→ **What you will do**:
Pictures stay out of the copy. Retype exactly the lines below from the one with "How do the shape, processes" through the one with "Frame 46, 22:30".

Saved entries
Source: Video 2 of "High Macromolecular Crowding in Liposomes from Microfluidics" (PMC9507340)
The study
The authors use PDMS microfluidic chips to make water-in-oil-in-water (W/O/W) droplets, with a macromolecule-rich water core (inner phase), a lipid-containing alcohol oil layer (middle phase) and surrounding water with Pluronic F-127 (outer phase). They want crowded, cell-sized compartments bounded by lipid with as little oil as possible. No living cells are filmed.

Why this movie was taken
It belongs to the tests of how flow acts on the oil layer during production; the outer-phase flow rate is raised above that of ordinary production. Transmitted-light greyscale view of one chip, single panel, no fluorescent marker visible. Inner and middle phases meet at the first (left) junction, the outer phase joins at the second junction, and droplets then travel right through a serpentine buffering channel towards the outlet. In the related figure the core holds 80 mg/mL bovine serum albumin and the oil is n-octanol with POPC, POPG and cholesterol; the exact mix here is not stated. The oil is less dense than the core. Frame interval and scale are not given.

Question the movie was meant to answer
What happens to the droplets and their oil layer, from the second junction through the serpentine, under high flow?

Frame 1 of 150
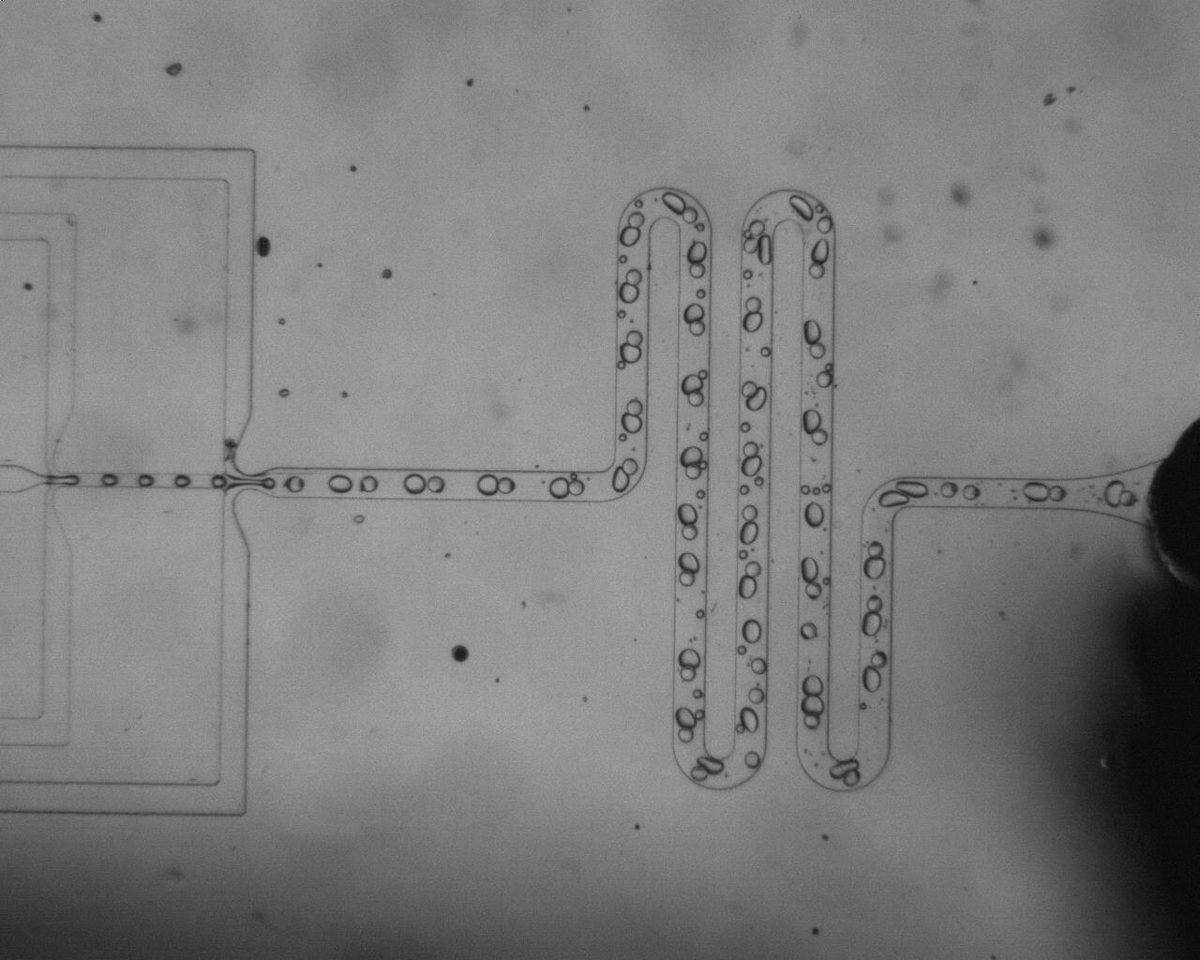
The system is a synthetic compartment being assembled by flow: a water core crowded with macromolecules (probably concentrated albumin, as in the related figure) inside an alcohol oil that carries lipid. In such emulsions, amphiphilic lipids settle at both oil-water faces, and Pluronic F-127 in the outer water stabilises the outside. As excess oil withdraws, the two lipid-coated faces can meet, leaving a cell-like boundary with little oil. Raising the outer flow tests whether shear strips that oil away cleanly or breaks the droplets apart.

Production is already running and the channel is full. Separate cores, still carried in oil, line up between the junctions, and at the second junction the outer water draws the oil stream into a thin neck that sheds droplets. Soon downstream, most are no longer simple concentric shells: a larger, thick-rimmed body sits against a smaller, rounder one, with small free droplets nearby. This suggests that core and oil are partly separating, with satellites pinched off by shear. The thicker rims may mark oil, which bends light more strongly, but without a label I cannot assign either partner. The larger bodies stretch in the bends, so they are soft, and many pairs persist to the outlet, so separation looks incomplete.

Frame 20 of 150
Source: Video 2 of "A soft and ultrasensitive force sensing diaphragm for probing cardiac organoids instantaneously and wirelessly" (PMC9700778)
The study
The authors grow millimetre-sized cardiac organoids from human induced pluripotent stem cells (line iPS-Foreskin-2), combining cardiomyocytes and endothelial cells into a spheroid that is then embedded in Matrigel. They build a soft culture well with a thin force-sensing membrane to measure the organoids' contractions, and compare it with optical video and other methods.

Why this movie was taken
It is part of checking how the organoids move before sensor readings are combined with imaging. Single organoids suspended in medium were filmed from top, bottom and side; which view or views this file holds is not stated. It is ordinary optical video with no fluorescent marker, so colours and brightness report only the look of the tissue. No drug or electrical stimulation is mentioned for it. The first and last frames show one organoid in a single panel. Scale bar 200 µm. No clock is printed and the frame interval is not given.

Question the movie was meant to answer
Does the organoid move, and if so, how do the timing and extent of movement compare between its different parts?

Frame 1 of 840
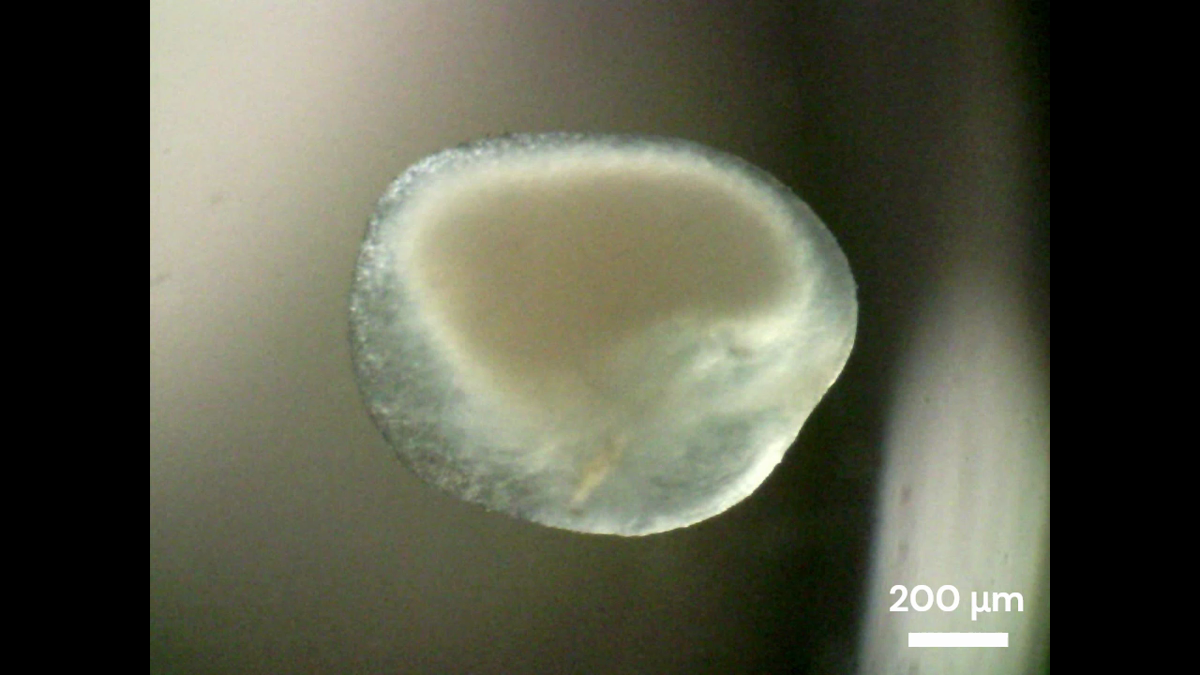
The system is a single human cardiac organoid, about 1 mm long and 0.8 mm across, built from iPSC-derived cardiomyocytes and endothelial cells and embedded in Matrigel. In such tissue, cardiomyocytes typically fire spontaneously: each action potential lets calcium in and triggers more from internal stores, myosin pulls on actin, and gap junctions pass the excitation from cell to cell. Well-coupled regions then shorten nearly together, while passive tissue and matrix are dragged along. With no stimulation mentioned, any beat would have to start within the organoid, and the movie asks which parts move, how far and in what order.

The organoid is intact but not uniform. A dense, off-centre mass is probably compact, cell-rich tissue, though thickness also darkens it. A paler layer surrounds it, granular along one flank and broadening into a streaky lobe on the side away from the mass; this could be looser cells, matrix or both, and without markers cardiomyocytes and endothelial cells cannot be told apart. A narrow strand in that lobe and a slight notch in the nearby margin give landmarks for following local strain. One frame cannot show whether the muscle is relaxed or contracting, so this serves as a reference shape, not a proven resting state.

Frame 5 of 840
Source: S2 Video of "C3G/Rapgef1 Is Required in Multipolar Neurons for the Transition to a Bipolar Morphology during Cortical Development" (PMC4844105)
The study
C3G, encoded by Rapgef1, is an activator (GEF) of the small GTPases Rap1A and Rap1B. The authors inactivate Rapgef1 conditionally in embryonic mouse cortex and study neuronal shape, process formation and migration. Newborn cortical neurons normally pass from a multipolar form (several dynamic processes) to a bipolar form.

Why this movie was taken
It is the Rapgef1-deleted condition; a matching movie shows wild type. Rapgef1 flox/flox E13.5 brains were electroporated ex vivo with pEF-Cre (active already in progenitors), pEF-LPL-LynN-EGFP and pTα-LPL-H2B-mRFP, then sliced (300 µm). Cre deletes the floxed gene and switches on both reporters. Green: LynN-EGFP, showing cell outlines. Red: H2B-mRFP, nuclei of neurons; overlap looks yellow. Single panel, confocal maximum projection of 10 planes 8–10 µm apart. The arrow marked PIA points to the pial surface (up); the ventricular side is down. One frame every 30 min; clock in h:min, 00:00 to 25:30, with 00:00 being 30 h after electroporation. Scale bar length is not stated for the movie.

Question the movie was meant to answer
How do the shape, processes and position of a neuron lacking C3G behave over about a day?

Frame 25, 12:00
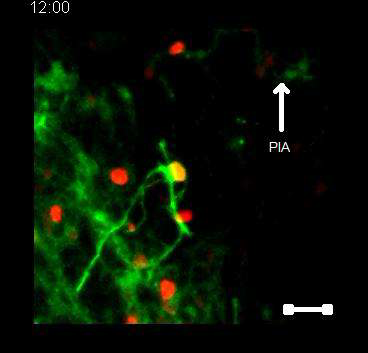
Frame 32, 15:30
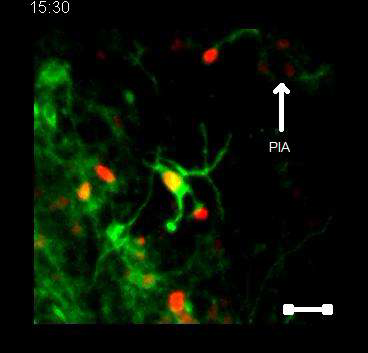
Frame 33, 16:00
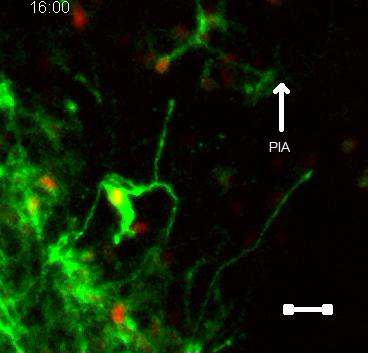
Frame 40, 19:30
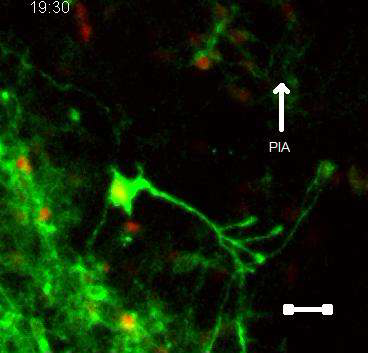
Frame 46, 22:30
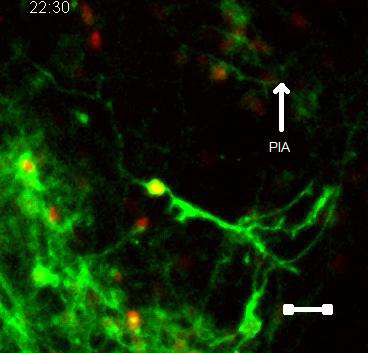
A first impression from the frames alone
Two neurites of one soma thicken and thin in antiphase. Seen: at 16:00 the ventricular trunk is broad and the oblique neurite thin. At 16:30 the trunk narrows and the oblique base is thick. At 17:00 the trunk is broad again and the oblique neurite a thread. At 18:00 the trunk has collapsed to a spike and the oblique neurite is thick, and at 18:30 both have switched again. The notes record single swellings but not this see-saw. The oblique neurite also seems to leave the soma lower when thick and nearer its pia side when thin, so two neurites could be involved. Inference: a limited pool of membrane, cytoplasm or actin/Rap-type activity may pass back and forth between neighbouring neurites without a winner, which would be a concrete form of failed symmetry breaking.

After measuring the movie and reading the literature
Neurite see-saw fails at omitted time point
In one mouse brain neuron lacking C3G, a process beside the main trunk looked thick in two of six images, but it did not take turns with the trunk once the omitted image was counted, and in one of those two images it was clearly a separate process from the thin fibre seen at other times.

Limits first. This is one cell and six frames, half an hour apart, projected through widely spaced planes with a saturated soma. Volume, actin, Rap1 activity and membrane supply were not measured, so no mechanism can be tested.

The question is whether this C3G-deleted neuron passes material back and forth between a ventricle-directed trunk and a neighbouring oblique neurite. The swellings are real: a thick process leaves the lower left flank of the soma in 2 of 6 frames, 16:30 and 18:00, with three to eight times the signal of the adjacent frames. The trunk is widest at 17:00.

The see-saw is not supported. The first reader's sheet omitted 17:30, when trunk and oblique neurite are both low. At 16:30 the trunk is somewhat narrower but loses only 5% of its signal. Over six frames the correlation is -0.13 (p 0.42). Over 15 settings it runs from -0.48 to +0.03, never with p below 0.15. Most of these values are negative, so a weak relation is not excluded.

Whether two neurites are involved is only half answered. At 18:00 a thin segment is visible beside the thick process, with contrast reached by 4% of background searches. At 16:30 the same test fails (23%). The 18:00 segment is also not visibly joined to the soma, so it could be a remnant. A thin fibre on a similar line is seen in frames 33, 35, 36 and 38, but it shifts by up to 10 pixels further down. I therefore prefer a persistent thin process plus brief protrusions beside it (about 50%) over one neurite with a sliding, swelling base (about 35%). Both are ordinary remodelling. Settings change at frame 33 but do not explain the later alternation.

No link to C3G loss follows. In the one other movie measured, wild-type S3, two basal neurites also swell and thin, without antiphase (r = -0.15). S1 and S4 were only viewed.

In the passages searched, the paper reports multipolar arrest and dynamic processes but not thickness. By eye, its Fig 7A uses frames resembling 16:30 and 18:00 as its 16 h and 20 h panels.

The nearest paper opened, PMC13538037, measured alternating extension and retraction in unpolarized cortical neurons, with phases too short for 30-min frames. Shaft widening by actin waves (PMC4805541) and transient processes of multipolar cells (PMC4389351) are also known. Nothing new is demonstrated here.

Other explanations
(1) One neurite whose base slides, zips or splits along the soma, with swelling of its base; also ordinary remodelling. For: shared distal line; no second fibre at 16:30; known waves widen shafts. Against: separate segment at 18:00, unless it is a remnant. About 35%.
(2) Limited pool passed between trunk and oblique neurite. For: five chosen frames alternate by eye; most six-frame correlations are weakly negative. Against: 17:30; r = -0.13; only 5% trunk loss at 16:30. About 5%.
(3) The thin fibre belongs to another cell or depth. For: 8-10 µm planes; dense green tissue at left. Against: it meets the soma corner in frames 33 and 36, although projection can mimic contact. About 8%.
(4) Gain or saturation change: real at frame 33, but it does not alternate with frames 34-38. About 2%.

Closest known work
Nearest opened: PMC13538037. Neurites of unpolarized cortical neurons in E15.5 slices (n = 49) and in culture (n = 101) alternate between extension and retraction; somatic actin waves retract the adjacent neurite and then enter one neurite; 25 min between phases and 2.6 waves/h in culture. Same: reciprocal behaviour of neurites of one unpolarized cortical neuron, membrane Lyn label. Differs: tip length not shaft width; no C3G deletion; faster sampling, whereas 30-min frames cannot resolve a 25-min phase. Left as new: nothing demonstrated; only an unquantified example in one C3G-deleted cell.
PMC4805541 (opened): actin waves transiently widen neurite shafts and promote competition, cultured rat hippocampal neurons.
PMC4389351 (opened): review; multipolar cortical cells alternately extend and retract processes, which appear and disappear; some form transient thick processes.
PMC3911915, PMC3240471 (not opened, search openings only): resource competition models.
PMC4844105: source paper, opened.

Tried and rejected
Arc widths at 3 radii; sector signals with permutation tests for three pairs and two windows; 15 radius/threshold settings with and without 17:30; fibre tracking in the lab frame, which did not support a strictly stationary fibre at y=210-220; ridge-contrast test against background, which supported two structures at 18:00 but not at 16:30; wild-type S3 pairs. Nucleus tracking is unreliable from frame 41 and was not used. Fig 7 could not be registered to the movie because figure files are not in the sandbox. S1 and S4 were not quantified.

→ **Your response**:
How do the shape, processes and position of a neuron lacking C3G behave over about a day?

Frame 25, 12:00
Frame 32, 15:30
Frame 33, 16:00
Frame 40, 19:30
Frame 46, 22:30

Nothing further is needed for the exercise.